• [Your task] Your job is to retype the records exactly while dropping every picture.
(Beginning of Dataset content)
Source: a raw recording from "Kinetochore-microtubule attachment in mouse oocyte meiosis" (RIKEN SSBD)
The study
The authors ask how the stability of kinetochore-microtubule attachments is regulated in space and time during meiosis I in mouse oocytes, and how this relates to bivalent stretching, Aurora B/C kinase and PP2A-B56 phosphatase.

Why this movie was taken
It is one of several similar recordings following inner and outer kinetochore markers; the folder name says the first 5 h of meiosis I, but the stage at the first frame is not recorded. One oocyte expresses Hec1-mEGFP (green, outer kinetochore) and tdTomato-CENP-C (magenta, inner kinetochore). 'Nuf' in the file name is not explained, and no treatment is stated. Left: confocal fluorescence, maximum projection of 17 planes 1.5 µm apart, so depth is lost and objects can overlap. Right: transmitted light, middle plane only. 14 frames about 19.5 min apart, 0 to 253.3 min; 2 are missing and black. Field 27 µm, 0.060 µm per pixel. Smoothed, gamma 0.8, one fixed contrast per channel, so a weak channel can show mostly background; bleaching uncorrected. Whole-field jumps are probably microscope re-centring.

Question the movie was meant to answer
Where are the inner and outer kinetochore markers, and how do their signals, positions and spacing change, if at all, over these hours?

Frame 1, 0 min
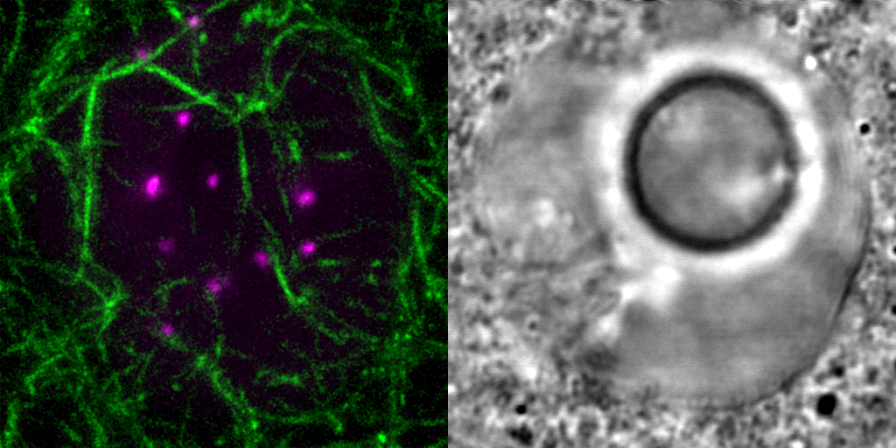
This mouse oocyte is still in prophase I arrest, or only just leaving it: its nucleus, the germinal vesicle, is a smooth, granule-free compartment with a clear rim on one side and a large round nucleolus, about 10 µm across. Inside are 20 bivalents, each a pair of homologous chromosomes held together by crossovers. Each homologue's two sister kinetochores normally act as one unit, giving 40 attachment sites. CENP-C marks the chromatin-bound inner kinetochore; Hec1, part of the Ndc80 complex, is the outer kinetochore's microtubule-gripping arm.

CENP-C sits in about 11 compact foci within the nuclear area, with a faint nucleoplasmic haze. That is far fewer than 40, probably because centromeres are clustered, though overlap or missed planes could contribute. Hec1 is not clearly detectable on these foci, except for two near the nuclear margin that coincide with a filament in this projection. Instead it lines long cytoplasmic filaments around the nucleus, most likely microtubules, which Ndc80 binds directly; expressed Hec1 may also bundle them. Strands crossing the nucleus probably lie above or below it in this projection.

The nuclear envelope thus apparently still keeps Hec1 and microtubules away from the chromosomes. After its breakdown, a spindle normally assembles and stretches the bivalents. The recording asks when Hec1 joins CENP-C, and whether their separation changes as attachments, tuned by Aurora B/C and PP2A-B56, stabilise.

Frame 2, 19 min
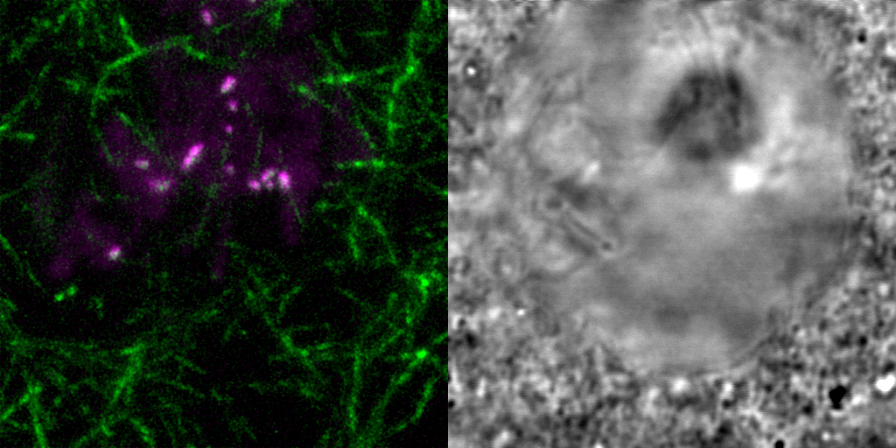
The oocyte has left prophase arrest: germinal vesicle breakdown has very probably happened within these 19 minutes. The sharp nuclear rim is gone, and the 10 µm nucleolus has collapsed to an irregular mass about 6 µm wide, as expected when rising CDK1 activity disassembles both. Organelles have not yet filled the former nuclear space, which stays largely granule-free, so breakdown is probably recent.

Hec1 now overlaps most CENP-C foci, where none was detectable before. Outer kinetochores are therefore assembling on the inner ones, probably because Hec1 can now reach the chromosomes and CDK1 and Aurora kinases promote its recruitment. The foci, still well short of 40, sit closer together, and the CENP-C haze has gathered into lobed patches around them, probably condensing chromosomes drawing together around the nucleolar remnant.

The long Hec1-coated filaments have given way to shorter, scattered ones, suggesting that the interphase microtubule array is being remodelled. Faint strands lie among the chromosomes, but no spindle or stretched bivalents can be recognised yet.

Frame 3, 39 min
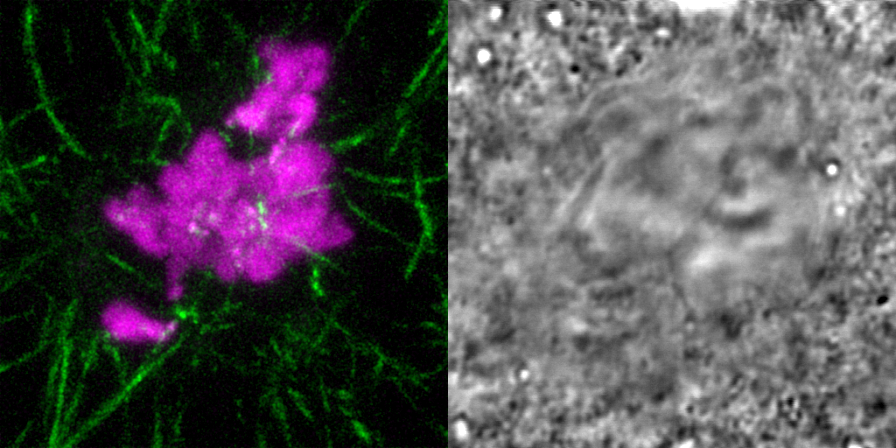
The chromosomes have condensed and gathered into a lobed mass about 15 µm across, with one outlying group, and their arms now carry abundant CENP-C. This supports the earlier reading of the faint patches as condensing chromatin. Compaction alone probably cannot explain so steep a rise: expressed CENP-C, which can bind DNA and nucleosomes, may be accumulating beyond the centromeres. Other oocytes of this series show arms just as heavily coated soon after nuclear breakdown, so a shift in focus is unlikely to be the main cause. The arm signal largely hides the inner kinetochores, so their number and spacing cannot be judged.

Hec1 remains in a few small spots within the mass, plausibly outer kinetochores; the brightest short rods could instead be microtubule segments. A faint diffuse Hec1 signal also now surrounds the chromosomes, where the former nuclear interior had been dark at 19 min. It is plausibly on short microtubules assembling near the chromosomes, though unbound Hec1 could contribute.

Organelles have advanced into the former nuclear space, leaving a clear zone roughly 16 µm wide, and the nucleolar remnant is no longer recognisable, both consistent with continuing post-breakdown reorganisation. Hec1-lined filaments now reach and overlap the chromosomes, but no bipolar spindle or clearly stretched bivalents are visible.

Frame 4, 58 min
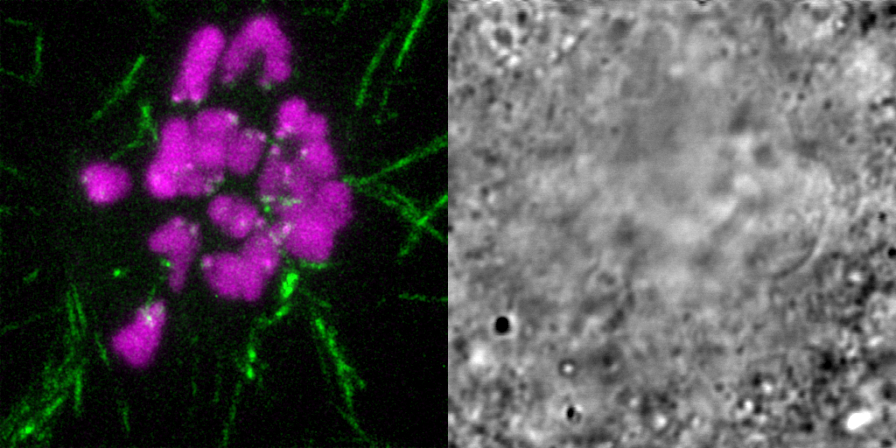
The condensed chromosomes are resolving into separate bodies, as expected in prometaphase I when compaction and loss of tangles between neighbours individualise bivalents. The lobed mass has opened into rods, rounded bodies and an arch, with dark gaps between them; some remain grouped or overlapped. CENP-C still coats whole arms, supporting a chromosome-wide pool of the expressed protein.

Small spots enriched in Hec1, several also brighter in CENP-C, now sit at the ends or edges of many bodies, fitting mouse chromosomes, whose centromeres are near one end. The arch is probably one bivalent joined by a distal crossover, its kinetochores at the two free tips about 2 µm apart. A neighbouring rod has two spots side by side at one end. In both, the kinetochores face the cluster's interior rather than opposite ways, so these bivalents are not yet stretched.

Hec1-coated filaments remain mostly peripheral, some approaching the chromosomes, without a recognisable bipolar spindle. Inner-outer kinetochore spacing cannot be measured here.

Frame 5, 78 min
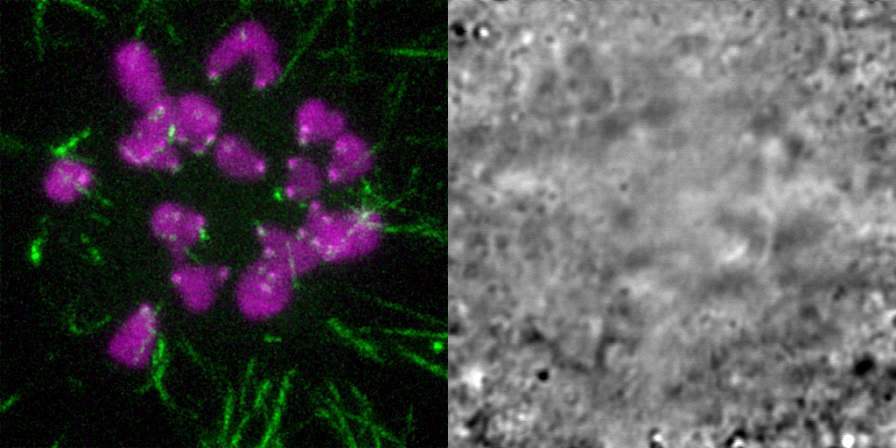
The bivalents are moving apart and outward, giving a loose ring about 20 µm wide around a chromosome-poor centre. Many visible kinetochores face that centre, with their arms outside. In other mouse oocyte studies, microtubules first form a spherical spindle, and chromosomes travel along its surface to the rim of the future equator, forming a "prometaphase belt" [PMC12457643]; something similar is probably happening here. A faint diffuse Hec1 signal fills the ring's centre and fades outward over about 10 µm, fitting such a microtubule ball, but no clear filaments are resolved in it and unbound Hec1 could contribute.

Individual bivalents are now shorter or rounder and better separated, consistent with continued compaction. Their kinetochores stand out more because arm CENP-C has dimmed by about a quarter while the centromeric foci have not; bleaching should dim both, so CENP-C is probably leaving the arms. Several bodies carry two CENP-C foci with little or modest Hec1, roughly 1.5–3 µm apart. Most pairs lie on one side of the bivalent, including the arch's inward-facing tips, now slightly wider apart; a central oval body has foci nearer opposite ends. Clear, widespread stretching is therefore still absent.

Bright Hec1-lined filaments remain mainly outside the ring, though some touch or overlap bivalents; this alone does not demonstrate kinetochore attachment.

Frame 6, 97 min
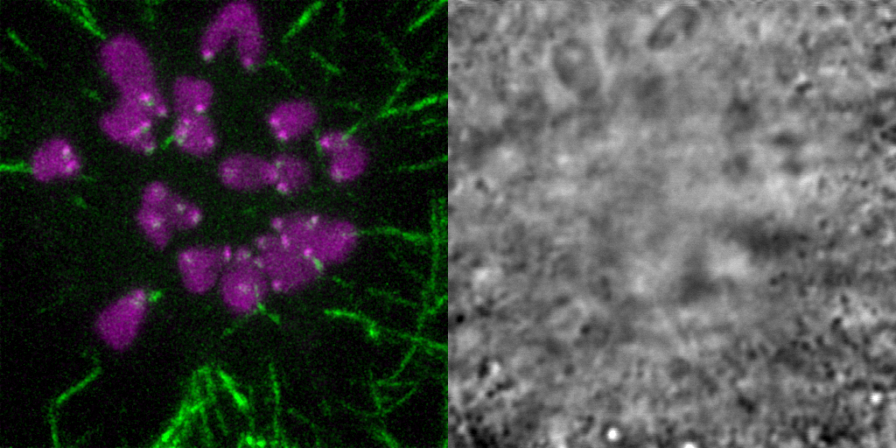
The bivalents remain in the early belt-like stage: the loose ring persists but has stopped widening. Most bodies keep their relative places, while the central oval bivalent has moved roughly 2 µm inward to meet a neighbour, so some are still being repositioned individually, probably by short-lived or lateral microtubule contacts.

Kinetochores are easier to distinguish as arm CENP-C fades further, especially in the crowded group, where several separate foci are visible, many facing the ring's interior. Hec1 is weak but present at most separable foci and largely overlaps CENP-C. Once a shift shared by all kinetochores, probably an imaging misalignment, is set aside, Hec1 lies on average about 0.07 µm farther from the bivalent's body than CENP-C. That is the order expected of an outer kinetochore layer, but few kinetochores are isolated enough to measure. The arch's inward-facing tips are now about 2.6 µm apart, no wider than before, so their earlier widening did not continue. Sustained stretching, which would suggest opposing pulls on the homologues, is still not evident.

Short Hec1-rich rods abut a few kinetochore regions, possibly microtubule contacts, but projection overlap prevents calling them end-on attachments. Longer filaments remain outside the ring; some converge toward it, without forming recognisable spindle poles.

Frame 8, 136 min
(End of Dataset content)
• [Result of the exercise]
Source: a raw recording from "Kinetochore-microtubule attachment in mouse oocyte meiosis" (RIKEN SSBD)
The study
The authors ask how the stability of kinetochore-microtubule attachments is regulated in space and time during meiosis I in mouse oocytes, and how this relates to bivalent stretching, Aurora B/C kinase and PP2A-B56 phosphatase.

Why this movie was taken
It is one of several similar recordings following inner and outer kinetochore markers; the folder name says the first 5 h of meiosis I, but the stage at the first frame is not recorded. One oocyte expresses Hec1-mEGFP (green, outer kinetochore) and tdTomato-CENP-C (magenta, inner kinetochore). 'Nuf' in the file name is not explained, and no treatment is stated. Left: confocal fluorescence, maximum projection of 17 planes 1.5 µm apart, so depth is lost and objects can overlap. Right: transmitted light, middle plane only. 14 frames about 19.5 min apart, 0 to 253.3 min; 2 are missing and black. Field 27 µm, 0.060 µm per pixel. Smoothed, gamma 0.8, one fixed contrast per channel, so a weak channel can show mostly background; bleaching uncorrected. Whole-field jumps are probably microscope re-centring.

Question the movie was meant to answer
Where are the inner and outer kinetochore markers, and how do their signals, positions and spacing change, if at all, over these hours?

Frame 1, 0 min
This mouse oocyte is still in prophase I arrest, or only just leaving it: its nucleus, the germinal vesicle, is a smooth, granule-free compartment with a clear rim on one side and a large round nucleolus, about 10 µm across. Inside are 20 bivalents, each a pair of homologous chromosomes held together by crossovers. Each homologue's two sister kinetochores normally act as one unit, giving 40 attachment sites. CENP-C marks the chromatin-bound inner kinetochore; Hec1, part of the Ndc80 complex, is the outer kinetochore's microtubule-gripping arm.

CENP-C sits in about 11 compact foci within the nuclear area, with a faint nucleoplasmic haze. That is far fewer than 40, probably because centromeres are clustered, though overlap or missed planes could contribute. Hec1 is not clearly detectable on these foci, except for two near the nuclear margin that coincide with a filament in this projection. Instead it lines long cytoplasmic filaments around the nucleus, most likely microtubules, which Ndc80 binds directly; expressed Hec1 may also bundle them. Strands crossing the nucleus probably lie above or below it in this projection.

The nuclear envelope thus apparently still keeps Hec1 and microtubules away from the chromosomes. After its breakdown, a spindle normally assembles and stretches the bivalents. The recording asks when Hec1 joins CENP-C, and whether their separation changes as attachments, tuned by Aurora B/C and PP2A-B56, stabilise.

Frame 2, 19 min
The oocyte has left prophase arrest: germinal vesicle breakdown has very probably happened within these 19 minutes. The sharp nuclear rim is gone, and the 10 µm nucleolus has collapsed to an irregular mass about 6 µm wide, as expected when rising CDK1 activity disassembles both. Organelles have not yet filled the former nuclear space, which stays largely granule-free, so breakdown is probably recent.

Hec1 now overlaps most CENP-C foci, where none was detectable before. Outer kinetochores are therefore assembling on the inner ones, probably because Hec1 can now reach the chromosomes and CDK1 and Aurora kinases promote its recruitment. The foci, still well short of 40, sit closer together, and the CENP-C haze has gathered into lobed patches around them, probably condensing chromosomes drawing together around the nucleolar remnant.

The long Hec1-coated filaments have given way to shorter, scattered ones, suggesting that the interphase microtubule array is being remodelled. Faint strands lie among the chromosomes, but no spindle or stretched bivalents can be recognised yet.

Frame 3, 39 min
The chromosomes have condensed and gathered into a lobed mass about 15 µm across, with one outlying group, and their arms now carry abundant CENP-C. This supports the earlier reading of the faint patches as condensing chromatin. Compaction alone probably cannot explain so steep a rise: expressed CENP-C, which can bind DNA and nucleosomes, may be accumulating beyond the centromeres. Other oocytes of this series show arms just as heavily coated soon after nuclear breakdown, so a shift in focus is unlikely to be the main cause. The arm signal largely hides the inner kinetochores, so their number and spacing cannot be judged.

Hec1 remains in a few small spots within the mass, plausibly outer kinetochores; the brightest short rods could instead be microtubule segments. A faint diffuse Hec1 signal also now surrounds the chromosomes, where the former nuclear interior had been dark at 19 min. It is plausibly on short microtubules assembling near the chromosomes, though unbound Hec1 could contribute.

Organelles have advanced into the former nuclear space, leaving a clear zone roughly 16 µm wide, and the nucleolar remnant is no longer recognisable, both consistent with continuing post-breakdown reorganisation. Hec1-lined filaments now reach and overlap the chromosomes, but no bipolar spindle or clearly stretched bivalents are visible.

Frame 4, 58 min
The condensed chromosomes are resolving into separate bodies, as expected in prometaphase I when compaction and loss of tangles between neighbours individualise bivalents. The lobed mass has opened into rods, rounded bodies and an arch, with dark gaps between them; some remain grouped or overlapped. CENP-C still coats whole arms, supporting a chromosome-wide pool of the expressed protein.

Small spots enriched in Hec1, several also brighter in CENP-C, now sit at the ends or edges of many bodies, fitting mouse chromosomes, whose centromeres are near one end. The arch is probably one bivalent joined by a distal crossover, its kinetochores at the two free tips about 2 µm apart. A neighbouring rod has two spots side by side at one end. In both, the kinetochores face the cluster's interior rather than opposite ways, so these bivalents are not yet stretched.

Hec1-coated filaments remain mostly peripheral, some approaching the chromosomes, without a recognisable bipolar spindle. Inner-outer kinetochore spacing cannot be measured here.

Frame 5, 78 min
The bivalents are moving apart and outward, giving a loose ring about 20 µm wide around a chromosome-poor centre. Many visible kinetochores face that centre, with their arms outside. In other mouse oocyte studies, microtubules first form a spherical spindle, and chromosomes travel along its surface to the rim of the future equator, forming a "prometaphase belt" [PMC12457643]; something similar is probably happening here. A faint diffuse Hec1 signal fills the ring's centre and fades outward over about 10 µm, fitting such a microtubule ball, but no clear filaments are resolved in it and unbound Hec1 could contribute.

Individual bivalents are now shorter or rounder and better separated, consistent with continued compaction. Their kinetochores stand out more because arm CENP-C has dimmed by about a quarter while the centromeric foci have not; bleaching should dim both, so CENP-C is probably leaving the arms. Several bodies carry two CENP-C foci with little or modest Hec1, roughly 1.5–3 µm apart. Most pairs lie on one side of the bivalent, including the arch's inward-facing tips, now slightly wider apart; a central oval body has foci nearer opposite ends. Clear, widespread stretching is therefore still absent.

Bright Hec1-lined filaments remain mainly outside the ring, though some touch or overlap bivalents; this alone does not demonstrate kinetochore attachment.

Frame 6, 97 min
The bivalents remain in the early belt-like stage: the loose ring persists but has stopped widening. Most bodies keep their relative places, while the central oval bivalent has moved roughly 2 µm inward to meet a neighbour, so some are still being repositioned individually, probably by short-lived or lateral microtubule contacts.

Kinetochores are easier to distinguish as arm CENP-C fades further, especially in the crowded group, where several separate foci are visible, many facing the ring's interior. Hec1 is weak but present at most separable foci and largely overlaps CENP-C. Once a shift shared by all kinetochores, probably an imaging misalignment, is set aside, Hec1 lies on average about 0.07 µm farther from the bivalent's body than CENP-C. That is the order expected of an outer kinetochore layer, but few kinetochores are isolated enough to measure. The arch's inward-facing tips are now about 2.6 µm apart, no wider than before, so their earlier widening did not continue. Sustained stretching, which would suggest opposing pulls on the homologues, is still not evident.

Short Hec1-rich rods abut a few kinetochore regions, possibly microtubule contacts, but projection overlap prevents calling them end-on attachments. Longer filaments remain outside the ring; some converge toward it, without forming recognisable spindle poles.

Frame 8, 136 min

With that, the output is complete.